Zaatakowany sklep mięsny we Francji. / foto: Twitter
Zaatakowany sklep mięsny we Francji. / foto: Twitter
REKLAMA

Przed sądem w Lille na francuskiej Północy stanęli kolejni terroryści wegańscy. 22-letnia kobieta i 31-letni są oskarżani o całą serię ataków na sklepy mięsne, rybne i restauracje. Grozi im do 5 lat więzienia. To już kolejny tego typu proces przed trybunałem w Lille.

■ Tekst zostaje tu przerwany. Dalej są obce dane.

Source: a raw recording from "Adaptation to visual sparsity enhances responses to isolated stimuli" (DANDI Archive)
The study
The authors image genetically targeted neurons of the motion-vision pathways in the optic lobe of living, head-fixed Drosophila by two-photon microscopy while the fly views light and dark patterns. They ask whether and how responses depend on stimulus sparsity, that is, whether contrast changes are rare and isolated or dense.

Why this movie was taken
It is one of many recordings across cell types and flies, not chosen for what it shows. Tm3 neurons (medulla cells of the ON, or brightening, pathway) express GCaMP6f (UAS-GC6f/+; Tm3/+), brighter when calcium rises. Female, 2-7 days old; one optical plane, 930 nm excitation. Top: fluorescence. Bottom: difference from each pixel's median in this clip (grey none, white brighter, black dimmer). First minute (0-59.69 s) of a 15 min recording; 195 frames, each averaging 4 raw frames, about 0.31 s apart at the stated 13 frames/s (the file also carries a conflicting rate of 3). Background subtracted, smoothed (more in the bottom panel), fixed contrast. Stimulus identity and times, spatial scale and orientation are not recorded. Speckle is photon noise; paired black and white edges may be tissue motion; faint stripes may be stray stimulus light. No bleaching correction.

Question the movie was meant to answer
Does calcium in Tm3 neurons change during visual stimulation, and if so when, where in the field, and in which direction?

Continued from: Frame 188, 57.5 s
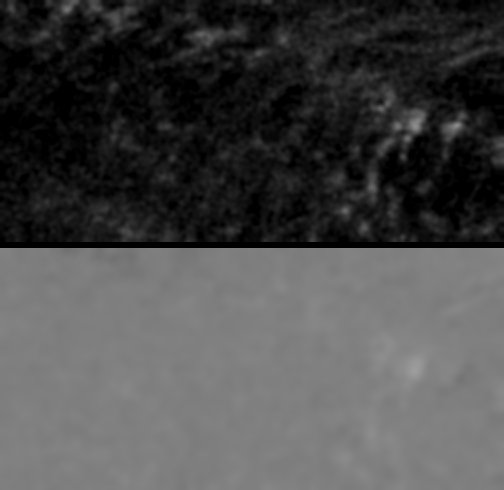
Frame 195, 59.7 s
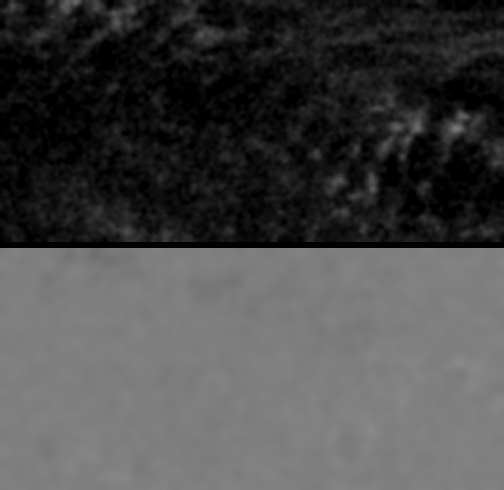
The Tm3 population returns to rest, interrupted by one small local rise beside the dark gaps. The inner rod loses its last excess by 58.2 s, so its surge lasted under two seconds. At 59.1 s it rises modestly again with the branch bordering the gaps, both about 45% above median, is already falling at 59.4 s and is near its median by 59.7 s. The outer rod stays steady, so weak drive to one or two columns is possible. However, the branch's outline turns from continuous to beaded as it brightens, so a focus shift probably supplies part of the signal.

Both edge clusters stay quiet, with weak dips that come and go; resting calcium below an active-period median, bleaching or focus could explain them.

Over the minute, Tm3 calcium changes mainly as brief increases, and several times it passes across the groups, sometimes from the edge side to the gaps and sometimes back. That is consistent with ON cells driven through neighbouring columns, but the polarity of the stimulus is not recorded, so a response to brightening is an inference. Suppression remains unproven, and without stimulus identity neither the link to a specific contrast change nor sparsity can be tested.

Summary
Tm3 neurons relay brightening signals. From other work, light hyperpolarises L1, which releases less inhibitory glutamate; Tm3 depolarises through a route that needs GluClα and also involves GABAergic inhibition, and answers light flashes transiently (PMC6845231). Calcium enters, and its terminals release acetylcholine, partly onto T4 (PMC5435463). Each cell views a small patch of the eye, so calcium maps where drive arrives.

Here, calcium was already raised at 0.0 s across many processes, peaked at 0.3 s, and largely returned to median by 3.7 s. A second broad rise peaked near 4.3 s. From 7.4 s, responses of several groups recurred roughly every 6 s, near 7.4, 12.9, 20.0, 26, 32.0, 37.5, 44.6, 50.2 and 56.3 s, with smaller local rises between them, including a set-back branch raised alone from 16.0 to about 18.5 s. The edge side led the gap side at 7.4, 20.0, 32.0, 44.6 and 56.3 s; the gap side led at 12.9 and 37.5 s. The population was near rest at 59.7 s. Small plane shifts probably altered some signals, most in the first frames.

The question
Largely answered for when, where and direction. Tm3 calcium changes, mainly as brief increases of tens to several hundred percent lasting about one to three seconds. They occur in the edge clusters, the gap-side processes and, more weakly in absolute signal, the middle, often in turn, so a global light or laser change cannot explain them all. A Tm3 recording from another fly shows broad rises at nearly the same times (correlation of whole-field signals after the opening 0.78 without any time shift) and the same changes of spatial order at about 12.9, 32, 37.5 and 56.3 s. A shared stimulus sequence is therefore the likely driver. A third Tm3 fly matched only weakly (0.39), so this is not shown for all. Decreases are not established: edge and gap processes rest about 20-25% lower in the second half-minute than in the quiet parts of the first, and neurites that never respond lose about 5%, so bleaching probably explains only part; a slow return from early activity or focus could explain the rest. No brief fall below the local resting level stands out from noise. Stimulus identity is not recorded, so neither the contrast polarity nor the effect of sparsity can be tested.

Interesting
1. The order of the groups reverses between events, so fixed response delays cannot produce it. Brightening that crosses neighbouring columns in opposite directions could; local brightenings in turn are the main alternative. Confidence is high for the reversal, moderate for a shared stimulus and low for a moving edge. Test: align these times with the stimulus record, map receptive fields, and image faster.

2. The strong edge cluster outlasted the gap group after the second response and less clearly after the first, but recovered within about a second of its 37.8 s peak. Longer input or larger calcium loads may set its duration, rather than fixed slow clearance. Confidence is low to moderate, given saturation and movement. Test: unsaturated traces after flashes of varied duration, with voltage imaging.

3. The opening response engaged more processes than any later one and left a long tail. Tm3 or its inputs may adapt, or laser onset may have added to the first stimulus. A third fly also opened with its largest response, but the fly whose timing matched did not, so confidence is low. Test: repeat identical flashes after different rest periods, with a structural marker to correct for plane shift.

Od maja do lipca 2018 r. para ta podjęła szereg działań wymierzonych m.in. w sklepy mięsne w Lille i okolicy. Zaatakowano m.in. sklep rzeźniczy Esquermoise, dwa bary Mac Donald’sa, sklep rybny „Au Petit Mousse”, bar „Trois Coaches”, sklep „Canard Street”, restaurację „Buffalo Grill”, a nawet dwa magazyny z serami – „Madame” i „Les Bons Pâturages”.

REKLAMA

Niszczono wystawy, wypisywano tagi, obrzucano te miejsca kamieniami, rozlewano farbę imitującą krew zwierząt. Teraz, niemal rok po zatrzymaniu, dwójka „terrorystów”, samozwańczych przeciwników różnic gatunkowych, staje przed sądem.

22-letnia Lauriane M. jest oskarżona o 11 aktów wandalizmu. 31-letni Eric S. ma zarzuty niszczenia mienia, malowanie tagów i rzucanie kamieniami w sklepy. Śledczy zebrali dowody m.in. w postaci śladów ich DNA. Oskarżeni nie przyznają się do winy.

Ich rozprawa miała się odbyć 14 grudnia, ale po pojawieniu się w sądzie innych eko-terrorystów, początek rozprawy przeniesiono na 2 maja. Dwójce oskarżonych grozi do 5 lat więzienia i do 75 tys. euro grzywny.

Federacja francuskich rzeźników jest w tej sprawie oskarżycielem posiłkowym. Domaga się ona przykładnych wyroków, które mogłyby odstraszyć innych adeptów totalitarnego weganizmu. Jego wyznawcy uważają, że wszystkie gatunki są równe i obowiązuje ich moralny nakaz walki o „abolicję” dla bezbronnych zwierząt.

Sąd Karny w Lille niedawno skazał już czterech działaczy wegańskich m.in. w sprawie podpalenia jednego ze sklepów. Młody mężczyzna został skazany na 18 miesięcy więzienia, z tego 8 w zawieszeniu, młoda kobieta na 15 miesięcy (z czego w zawieszeniu 9).